Segment Start: Data for processing

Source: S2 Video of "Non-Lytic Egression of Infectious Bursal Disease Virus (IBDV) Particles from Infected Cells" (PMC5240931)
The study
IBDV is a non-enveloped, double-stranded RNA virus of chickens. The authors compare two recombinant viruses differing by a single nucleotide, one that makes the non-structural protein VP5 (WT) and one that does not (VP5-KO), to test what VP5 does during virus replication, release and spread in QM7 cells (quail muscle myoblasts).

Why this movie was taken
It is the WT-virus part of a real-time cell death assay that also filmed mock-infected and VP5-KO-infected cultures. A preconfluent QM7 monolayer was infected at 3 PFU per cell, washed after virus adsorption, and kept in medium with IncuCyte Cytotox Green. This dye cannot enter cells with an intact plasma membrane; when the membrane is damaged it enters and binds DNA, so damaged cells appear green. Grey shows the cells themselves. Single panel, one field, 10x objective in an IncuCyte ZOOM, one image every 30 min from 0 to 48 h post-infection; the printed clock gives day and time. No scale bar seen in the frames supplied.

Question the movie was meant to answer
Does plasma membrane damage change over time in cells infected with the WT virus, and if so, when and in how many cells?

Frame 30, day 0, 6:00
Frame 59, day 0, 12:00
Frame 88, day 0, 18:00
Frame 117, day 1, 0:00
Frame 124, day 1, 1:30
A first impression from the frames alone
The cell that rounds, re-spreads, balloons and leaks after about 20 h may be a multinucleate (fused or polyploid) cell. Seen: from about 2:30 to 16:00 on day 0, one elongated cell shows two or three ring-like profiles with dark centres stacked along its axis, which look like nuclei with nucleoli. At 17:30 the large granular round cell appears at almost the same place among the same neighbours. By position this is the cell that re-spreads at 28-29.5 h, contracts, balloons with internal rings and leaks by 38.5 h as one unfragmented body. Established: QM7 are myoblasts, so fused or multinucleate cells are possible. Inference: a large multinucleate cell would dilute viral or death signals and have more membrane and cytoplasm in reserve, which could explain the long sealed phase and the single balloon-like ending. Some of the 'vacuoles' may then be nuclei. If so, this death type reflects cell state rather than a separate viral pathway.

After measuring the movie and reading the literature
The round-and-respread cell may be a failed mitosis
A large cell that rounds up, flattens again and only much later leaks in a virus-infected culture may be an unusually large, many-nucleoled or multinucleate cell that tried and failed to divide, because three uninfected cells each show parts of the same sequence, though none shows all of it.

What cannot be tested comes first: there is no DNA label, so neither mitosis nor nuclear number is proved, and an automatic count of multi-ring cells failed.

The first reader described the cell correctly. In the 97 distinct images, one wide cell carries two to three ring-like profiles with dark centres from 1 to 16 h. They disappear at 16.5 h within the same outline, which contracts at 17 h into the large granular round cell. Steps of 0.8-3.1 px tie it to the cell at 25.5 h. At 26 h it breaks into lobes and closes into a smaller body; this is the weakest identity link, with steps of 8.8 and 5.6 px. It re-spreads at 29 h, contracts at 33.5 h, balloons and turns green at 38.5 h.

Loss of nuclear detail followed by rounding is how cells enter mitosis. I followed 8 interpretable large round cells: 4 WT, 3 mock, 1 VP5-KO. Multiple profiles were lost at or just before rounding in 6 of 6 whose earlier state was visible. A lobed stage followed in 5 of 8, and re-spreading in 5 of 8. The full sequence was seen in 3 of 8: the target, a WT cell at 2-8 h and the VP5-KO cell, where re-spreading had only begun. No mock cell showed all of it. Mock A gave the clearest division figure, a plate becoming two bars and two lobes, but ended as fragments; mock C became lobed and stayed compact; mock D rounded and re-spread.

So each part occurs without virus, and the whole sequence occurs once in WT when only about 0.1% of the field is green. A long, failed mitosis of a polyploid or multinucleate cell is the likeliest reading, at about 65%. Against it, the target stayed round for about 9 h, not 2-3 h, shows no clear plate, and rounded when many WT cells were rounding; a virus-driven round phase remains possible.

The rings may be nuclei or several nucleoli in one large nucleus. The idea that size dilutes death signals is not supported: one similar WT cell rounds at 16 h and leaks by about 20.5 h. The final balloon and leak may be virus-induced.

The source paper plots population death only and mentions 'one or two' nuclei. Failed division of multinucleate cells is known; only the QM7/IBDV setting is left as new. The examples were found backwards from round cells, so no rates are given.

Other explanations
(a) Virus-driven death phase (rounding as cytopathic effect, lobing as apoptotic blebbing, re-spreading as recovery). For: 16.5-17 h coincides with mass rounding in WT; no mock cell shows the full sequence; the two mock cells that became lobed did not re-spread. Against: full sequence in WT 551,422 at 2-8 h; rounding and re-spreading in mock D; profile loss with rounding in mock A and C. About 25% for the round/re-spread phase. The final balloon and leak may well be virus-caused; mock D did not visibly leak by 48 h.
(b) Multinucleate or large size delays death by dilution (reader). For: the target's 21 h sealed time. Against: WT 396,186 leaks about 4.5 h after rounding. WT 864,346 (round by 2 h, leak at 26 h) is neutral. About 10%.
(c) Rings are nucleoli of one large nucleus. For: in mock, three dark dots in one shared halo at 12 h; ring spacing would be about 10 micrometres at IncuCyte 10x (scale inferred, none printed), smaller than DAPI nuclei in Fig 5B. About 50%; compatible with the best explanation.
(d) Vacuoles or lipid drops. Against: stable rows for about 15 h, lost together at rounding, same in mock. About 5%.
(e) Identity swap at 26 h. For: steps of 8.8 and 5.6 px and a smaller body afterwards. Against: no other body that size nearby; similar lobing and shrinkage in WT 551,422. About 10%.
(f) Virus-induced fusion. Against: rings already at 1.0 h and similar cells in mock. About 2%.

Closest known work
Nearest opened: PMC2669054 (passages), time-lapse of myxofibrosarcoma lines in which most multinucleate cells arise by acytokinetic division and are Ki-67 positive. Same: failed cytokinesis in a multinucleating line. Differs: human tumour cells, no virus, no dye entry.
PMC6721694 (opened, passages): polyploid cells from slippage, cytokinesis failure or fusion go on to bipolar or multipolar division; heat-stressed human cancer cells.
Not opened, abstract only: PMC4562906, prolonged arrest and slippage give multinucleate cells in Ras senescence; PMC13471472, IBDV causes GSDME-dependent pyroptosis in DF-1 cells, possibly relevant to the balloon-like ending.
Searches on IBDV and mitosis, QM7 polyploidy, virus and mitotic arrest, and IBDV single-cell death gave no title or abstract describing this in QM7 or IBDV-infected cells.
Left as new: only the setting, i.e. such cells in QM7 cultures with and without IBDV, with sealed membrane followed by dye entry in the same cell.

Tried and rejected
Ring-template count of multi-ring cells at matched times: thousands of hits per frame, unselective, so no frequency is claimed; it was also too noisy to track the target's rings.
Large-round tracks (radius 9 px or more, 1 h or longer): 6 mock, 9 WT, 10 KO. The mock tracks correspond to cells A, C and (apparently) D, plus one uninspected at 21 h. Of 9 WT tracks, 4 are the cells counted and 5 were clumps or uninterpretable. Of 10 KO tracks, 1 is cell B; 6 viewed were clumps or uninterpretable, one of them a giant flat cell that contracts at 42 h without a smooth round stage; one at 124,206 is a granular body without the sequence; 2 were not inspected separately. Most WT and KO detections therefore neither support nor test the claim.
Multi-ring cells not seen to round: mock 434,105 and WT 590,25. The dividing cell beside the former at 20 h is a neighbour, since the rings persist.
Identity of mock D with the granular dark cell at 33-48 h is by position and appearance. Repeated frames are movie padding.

Segment End: Data for processing
Segment Start: Data for processing

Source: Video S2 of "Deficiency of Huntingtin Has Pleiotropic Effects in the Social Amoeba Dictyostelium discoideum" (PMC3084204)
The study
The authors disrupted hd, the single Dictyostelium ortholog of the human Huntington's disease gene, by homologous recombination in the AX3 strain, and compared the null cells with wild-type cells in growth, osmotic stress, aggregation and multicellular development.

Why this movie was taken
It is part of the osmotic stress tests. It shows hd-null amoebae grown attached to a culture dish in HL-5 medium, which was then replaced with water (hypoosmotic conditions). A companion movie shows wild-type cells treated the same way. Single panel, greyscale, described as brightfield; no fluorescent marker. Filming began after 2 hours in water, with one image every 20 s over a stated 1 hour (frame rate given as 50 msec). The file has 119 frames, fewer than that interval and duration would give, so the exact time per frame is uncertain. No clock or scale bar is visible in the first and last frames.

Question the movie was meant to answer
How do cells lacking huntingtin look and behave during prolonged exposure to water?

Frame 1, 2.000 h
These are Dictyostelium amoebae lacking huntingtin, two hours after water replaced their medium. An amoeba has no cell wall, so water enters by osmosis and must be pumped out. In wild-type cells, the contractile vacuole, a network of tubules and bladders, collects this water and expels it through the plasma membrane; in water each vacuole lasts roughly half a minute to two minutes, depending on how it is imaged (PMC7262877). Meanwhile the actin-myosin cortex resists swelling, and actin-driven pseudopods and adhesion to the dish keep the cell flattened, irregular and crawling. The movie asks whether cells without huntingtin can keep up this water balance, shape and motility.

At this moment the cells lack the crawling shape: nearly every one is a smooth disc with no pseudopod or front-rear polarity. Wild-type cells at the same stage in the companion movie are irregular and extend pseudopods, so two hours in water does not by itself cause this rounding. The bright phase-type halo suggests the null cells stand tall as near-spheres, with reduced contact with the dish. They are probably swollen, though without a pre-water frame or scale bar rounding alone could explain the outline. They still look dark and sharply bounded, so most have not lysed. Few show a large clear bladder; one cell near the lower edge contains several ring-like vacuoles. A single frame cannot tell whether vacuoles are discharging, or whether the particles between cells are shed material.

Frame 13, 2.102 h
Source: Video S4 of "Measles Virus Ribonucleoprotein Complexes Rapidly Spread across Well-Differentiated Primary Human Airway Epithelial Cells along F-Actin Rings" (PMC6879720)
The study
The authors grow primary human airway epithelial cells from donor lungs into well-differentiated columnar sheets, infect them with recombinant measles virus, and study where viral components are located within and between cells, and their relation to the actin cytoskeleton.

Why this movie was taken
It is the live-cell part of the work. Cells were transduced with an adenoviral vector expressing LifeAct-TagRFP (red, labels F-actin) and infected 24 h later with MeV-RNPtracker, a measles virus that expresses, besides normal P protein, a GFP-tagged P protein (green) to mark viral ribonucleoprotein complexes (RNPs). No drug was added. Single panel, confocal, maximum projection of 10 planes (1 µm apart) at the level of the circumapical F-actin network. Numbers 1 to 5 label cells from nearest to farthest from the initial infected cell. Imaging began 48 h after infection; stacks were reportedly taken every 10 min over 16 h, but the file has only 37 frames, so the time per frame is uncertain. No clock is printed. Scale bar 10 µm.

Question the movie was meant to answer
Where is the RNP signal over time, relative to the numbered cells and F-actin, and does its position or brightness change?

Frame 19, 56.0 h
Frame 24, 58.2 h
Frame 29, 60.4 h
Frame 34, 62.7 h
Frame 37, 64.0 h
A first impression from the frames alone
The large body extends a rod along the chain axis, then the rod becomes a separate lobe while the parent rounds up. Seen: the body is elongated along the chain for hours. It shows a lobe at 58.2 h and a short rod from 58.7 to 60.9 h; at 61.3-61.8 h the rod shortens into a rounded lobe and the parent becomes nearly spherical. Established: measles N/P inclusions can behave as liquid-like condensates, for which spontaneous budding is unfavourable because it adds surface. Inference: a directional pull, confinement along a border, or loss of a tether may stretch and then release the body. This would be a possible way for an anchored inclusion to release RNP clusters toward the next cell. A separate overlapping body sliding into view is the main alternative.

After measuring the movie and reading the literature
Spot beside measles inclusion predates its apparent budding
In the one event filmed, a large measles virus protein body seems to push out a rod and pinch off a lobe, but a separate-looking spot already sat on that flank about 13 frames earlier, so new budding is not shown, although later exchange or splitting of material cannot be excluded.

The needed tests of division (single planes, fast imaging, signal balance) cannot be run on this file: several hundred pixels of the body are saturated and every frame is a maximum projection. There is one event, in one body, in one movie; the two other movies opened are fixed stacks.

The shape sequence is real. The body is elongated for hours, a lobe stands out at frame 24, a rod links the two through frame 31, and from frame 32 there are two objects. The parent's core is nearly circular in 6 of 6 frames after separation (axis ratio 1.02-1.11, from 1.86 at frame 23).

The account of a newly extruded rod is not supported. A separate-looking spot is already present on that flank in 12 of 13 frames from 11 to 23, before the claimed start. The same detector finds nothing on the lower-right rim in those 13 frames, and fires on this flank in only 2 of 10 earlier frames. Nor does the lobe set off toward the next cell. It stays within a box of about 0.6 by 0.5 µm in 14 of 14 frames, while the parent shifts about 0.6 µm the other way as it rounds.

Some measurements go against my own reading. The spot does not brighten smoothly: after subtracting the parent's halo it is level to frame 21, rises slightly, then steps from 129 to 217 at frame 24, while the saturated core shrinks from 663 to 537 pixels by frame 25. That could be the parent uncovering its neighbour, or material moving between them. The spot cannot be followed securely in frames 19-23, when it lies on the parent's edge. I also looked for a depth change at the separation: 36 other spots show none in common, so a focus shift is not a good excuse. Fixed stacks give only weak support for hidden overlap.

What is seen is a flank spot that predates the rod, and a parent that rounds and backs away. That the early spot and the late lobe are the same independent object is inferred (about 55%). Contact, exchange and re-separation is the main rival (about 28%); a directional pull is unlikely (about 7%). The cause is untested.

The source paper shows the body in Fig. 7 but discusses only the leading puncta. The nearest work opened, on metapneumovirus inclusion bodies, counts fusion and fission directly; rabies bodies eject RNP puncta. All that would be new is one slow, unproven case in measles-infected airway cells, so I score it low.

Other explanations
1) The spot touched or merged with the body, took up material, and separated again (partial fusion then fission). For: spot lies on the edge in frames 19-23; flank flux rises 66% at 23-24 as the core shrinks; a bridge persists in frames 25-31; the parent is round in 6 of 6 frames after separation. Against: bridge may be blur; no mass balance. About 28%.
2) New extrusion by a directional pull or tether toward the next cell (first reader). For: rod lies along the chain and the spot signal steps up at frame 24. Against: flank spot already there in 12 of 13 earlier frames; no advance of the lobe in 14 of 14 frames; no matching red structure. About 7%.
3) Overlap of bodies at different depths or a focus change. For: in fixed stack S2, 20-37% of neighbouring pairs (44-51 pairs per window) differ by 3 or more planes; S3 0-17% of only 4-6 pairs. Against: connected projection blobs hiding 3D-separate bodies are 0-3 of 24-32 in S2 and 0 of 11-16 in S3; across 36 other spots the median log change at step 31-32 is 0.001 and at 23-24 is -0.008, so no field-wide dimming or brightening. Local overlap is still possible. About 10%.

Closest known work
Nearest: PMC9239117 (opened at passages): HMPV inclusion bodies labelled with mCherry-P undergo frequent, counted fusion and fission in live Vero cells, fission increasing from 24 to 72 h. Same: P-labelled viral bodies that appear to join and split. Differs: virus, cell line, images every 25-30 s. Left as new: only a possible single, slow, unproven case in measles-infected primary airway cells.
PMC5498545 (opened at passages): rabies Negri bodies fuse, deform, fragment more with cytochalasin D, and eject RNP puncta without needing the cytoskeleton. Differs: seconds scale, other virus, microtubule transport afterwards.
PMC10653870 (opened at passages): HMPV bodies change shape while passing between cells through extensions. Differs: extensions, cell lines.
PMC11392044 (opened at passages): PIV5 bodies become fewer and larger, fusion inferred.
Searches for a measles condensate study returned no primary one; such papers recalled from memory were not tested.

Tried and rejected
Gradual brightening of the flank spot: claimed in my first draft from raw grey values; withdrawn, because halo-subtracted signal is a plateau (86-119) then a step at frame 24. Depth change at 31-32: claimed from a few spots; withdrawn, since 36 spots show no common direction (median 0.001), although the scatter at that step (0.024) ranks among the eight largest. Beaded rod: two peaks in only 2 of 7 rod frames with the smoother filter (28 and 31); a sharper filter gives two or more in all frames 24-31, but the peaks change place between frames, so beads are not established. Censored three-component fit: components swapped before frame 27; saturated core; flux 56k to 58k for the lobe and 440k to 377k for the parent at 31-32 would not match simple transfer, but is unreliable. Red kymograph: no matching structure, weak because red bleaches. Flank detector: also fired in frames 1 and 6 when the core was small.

Segment End: Data for processing

Work item: The answer must consist of every line from the entries that holds the string "recombinant".

Reply:
IBDV is a non-enveloped, double-stranded RNA virus of chickens. The authors compare two recombinant viruses differing by a single nucleotide, one that makes the non-structural protein VP5 (WT) and one that does not (VP5-KO), to test what VP5 does during virus replication, release and spread in QM7 cells (quail muscle myoblasts).
The authors grow primary human airway epithelial cells from donor lungs into well-differentiated columnar sheets, infect them with recombinant measles virus, and study where viral components are located within and between cells, and their relation to the actin cytoskeleton.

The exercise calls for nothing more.